WORK REQUEST
Transcribe exactly the span of lines that begins the records and ends with the line holding "Why this movie was taken", both boundary lines included.

##### PROVIDED DATA

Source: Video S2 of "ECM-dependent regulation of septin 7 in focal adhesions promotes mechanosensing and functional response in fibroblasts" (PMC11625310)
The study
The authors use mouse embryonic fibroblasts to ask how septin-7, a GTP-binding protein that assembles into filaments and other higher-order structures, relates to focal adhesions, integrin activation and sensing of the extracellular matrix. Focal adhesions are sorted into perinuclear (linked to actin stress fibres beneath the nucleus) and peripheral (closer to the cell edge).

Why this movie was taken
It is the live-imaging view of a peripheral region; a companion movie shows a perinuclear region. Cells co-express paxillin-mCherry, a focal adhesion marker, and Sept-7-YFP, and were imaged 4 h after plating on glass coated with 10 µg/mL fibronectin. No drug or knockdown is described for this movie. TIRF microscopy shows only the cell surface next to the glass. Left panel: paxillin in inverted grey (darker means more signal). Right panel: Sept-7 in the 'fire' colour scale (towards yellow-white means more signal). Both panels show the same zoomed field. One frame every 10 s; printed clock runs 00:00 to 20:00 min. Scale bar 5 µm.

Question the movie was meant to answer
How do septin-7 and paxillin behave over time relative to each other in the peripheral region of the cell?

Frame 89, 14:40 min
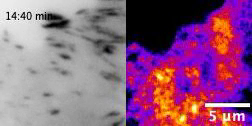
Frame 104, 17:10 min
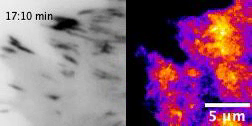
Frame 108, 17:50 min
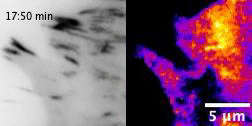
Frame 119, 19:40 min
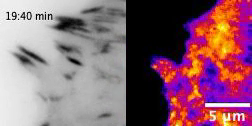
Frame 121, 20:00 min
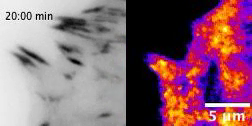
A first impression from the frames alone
The septin-poor slit reopens repeatedly at almost the same place for over six minutes. Seen: a narrow Sept-7-poor slit, elongated roughly parallel to the old cell margin, is present at 13:40, 14:40, 15:20 and 16:00-16:30. It merges into the large gap at 17:40-18:10, partly refills at 19:40 and is a sharp slit again at 20:00. Its centre shifts inward by only about 1 µm while the front moves by several µm. My notes treated the late gaps as separate events. Inference: this may be one persistent boundary that excludes septin, such as a transverse actin arc, a dense non-septin actin zone, a membrane fold or an organelle pressed to the membrane. Diffuse paxillin shows no matching slit, which argues against lift-off alone.

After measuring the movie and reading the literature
Dark septin slit is real; its cause is unproven
In one movie of one cell region, a narrow strip with little septin stays at nearly the same place for over six minutes while adhesions slide past, but the septin brightness itself flickers in uneven stripes, so patchy laser light is the single likeliest cause (a bit under even odds) and a true septin-free zone is not shown.

The decisive tests cannot be run on these files: there is no flat-field image, no stage shift, no second TIRF azimuth and no cytosolic or membrane reference in the septin colour. What follows is therefore a secure observation with an unsettled cause, from one slit in one movie.

Seen: a narrow septin-poor trough sits behind the notch. It is dimmer than both flanks in 39 of 39 frames from 83 to 121, and below 60% of the weaker flank in 32. It does not close and reopen; its contrast fluctuates and it widens into the large gap near 18:00. It moves about 0.4-0.5 µm. Over the same period the surrounding septin pattern shifts 0-1 px in three of three boxes, while adhesions shift 8 px. The measure can detect moving septin: early in Video S1 it gives 10 px, with adhesions at 9 px. This speaks against an actin arc carried inward with the adhesions.

For an optical cause: septin in this movie flickers 7-19% by region from frame to frame, paxillin 0.9-3%. In late frames the main septin flicker mode is arranged in columns, and flicker in the slit correlates 0.59 with higher rows in the same columns. Neighbouring ridges and troughs lie about 3.3 µm apart. Uneven fields are a known fault of fixed-spot 488-nm TIRF.

Against it: the trough is missing in two of six row bands and before about frame 82, although cell already covers the place, and it leans slightly. Its static shape does not match the flicker mode in the slit region (r = -0.50 with the static image, 0.15 with its gradient). The flicker is columnar in only three of six region-periods; paxillin's weaker fluctuations in this movie are column-biased too; and in Video S1 paxillin fluctuates as much as septin. Video S1 has a stationary dark trough, but with about twice the spacing.

I put uneven excitation at about 45%, a true non-sliding septin-poor corridor at about 25%, and membrane thinning or an organelle at about 23%. Thinning gains from a shallow paxillin trough of about 10% late in the movie; it loses because septin differs threefold where diffuse paxillin is equal.

The source paper shows this movie in Figure 1G without marking the strip, and the passages read do not discuss it. Searches found no report of a stationary septin-free slit in a lamella. With artefact as the likeliest single class, that absence is weak evidence of novelty. Shifting the stage during imaging would decide: an optical stripe stays with the camera, a cellular corridor moves with the cell.

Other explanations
(1) Real septin-poor corridor in cortex or membrane that does not slide with adhesions, about 25%. For: local extent (4 of 6 bands), late onset, lean, mismatch with flicker mode, threefold septin difference at equal diffuse paxillin (frames 118-121: 135 at x=68, 37 at x=82, paxillin 81 at both). Against: S2 septin flicker structure and the same-column correlation. Untested: F-actin, myosin, membrane.
(2) Local thinning or lift-off of the basal surface, or an organelle pressed on it, about 23%. For: shallow paxillin trough at the slit late, interior septin-versus-paxillin spatial correlation 0.48, 0.67, 0.89, 0.74 over four successive blocks (partly a shared gradient), slit flicker correlation 0.37 with paxillin; clipping turns dim septin black. Against: the threefold difference above.
(3) Transverse arc carried inward by flow, about 5%: pattern shift 0-1 px against 8 px for adhesions; the centroid moves 4 px, so slow drift is not excluded.
(4) Random noise or compression, about 2%: 39 of 39 frames at one position.
Stage drift: not supported; one adhesion near x=78 holds still in frames 60-80.

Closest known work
Nearest opened: PMC4550233, stationary-spot 488-nm TIRF gives fringes, scatter and organelle shadows that obscure image detail; spinning the spot removes them. Same: streaky uneven TIRF fields. Differs: an optics demonstration, not septin, no slow onset over a partial height. PMC5132149 (opened): micrometre-scale coherent fringes give false gaps in labelled structures. PMC11077590 (opened): fibroblast SEPT9 network bounding an EPLIN layer at lamellipodia, and transverse arcs; no stationary septin-free slit in the passages read. Abstract only, not opened: PMC6704125, PMC10009165. Left as new if the slit were cellular: a narrow septin-poor strip that stays put as adhesions slide past; seen once.

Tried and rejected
Random reappearance: rejected, 39 of 39 frames. Flow-carried arc: disfavoured. Pure lift-off: insufficient. One constant camera-fixed fringe: rejected as a complete cause, because the trough is absent before about frame 82 and in 2 of 6 row bands. Common fringe shared by S1 and S2: not supported, spacing about 65 px against 30 px; flicker traces uncorrelated, -0.08. My first-draft claim that columnar flicker is septin-specific and general: withdrawn after the paxillin and early-frame controls.

##########

ANSWER SECTION
Source: Video S2 of "ECM-dependent regulation of septin 7 in focal adhesions promotes mechanosensing and functional response in fibroblasts" (PMC11625310)
The study
The authors use mouse embryonic fibroblasts to ask how septin-7, a GTP-binding protein that assembles into filaments and other higher-order structures, relates to focal adhesions, integrin activation and sensing of the extracellular matrix. Focal adhesions are sorted into perinuclear (linked to actin stress fibres beneath the nucleus) and peripheral (closer to the cell edge).

Why this movie was taken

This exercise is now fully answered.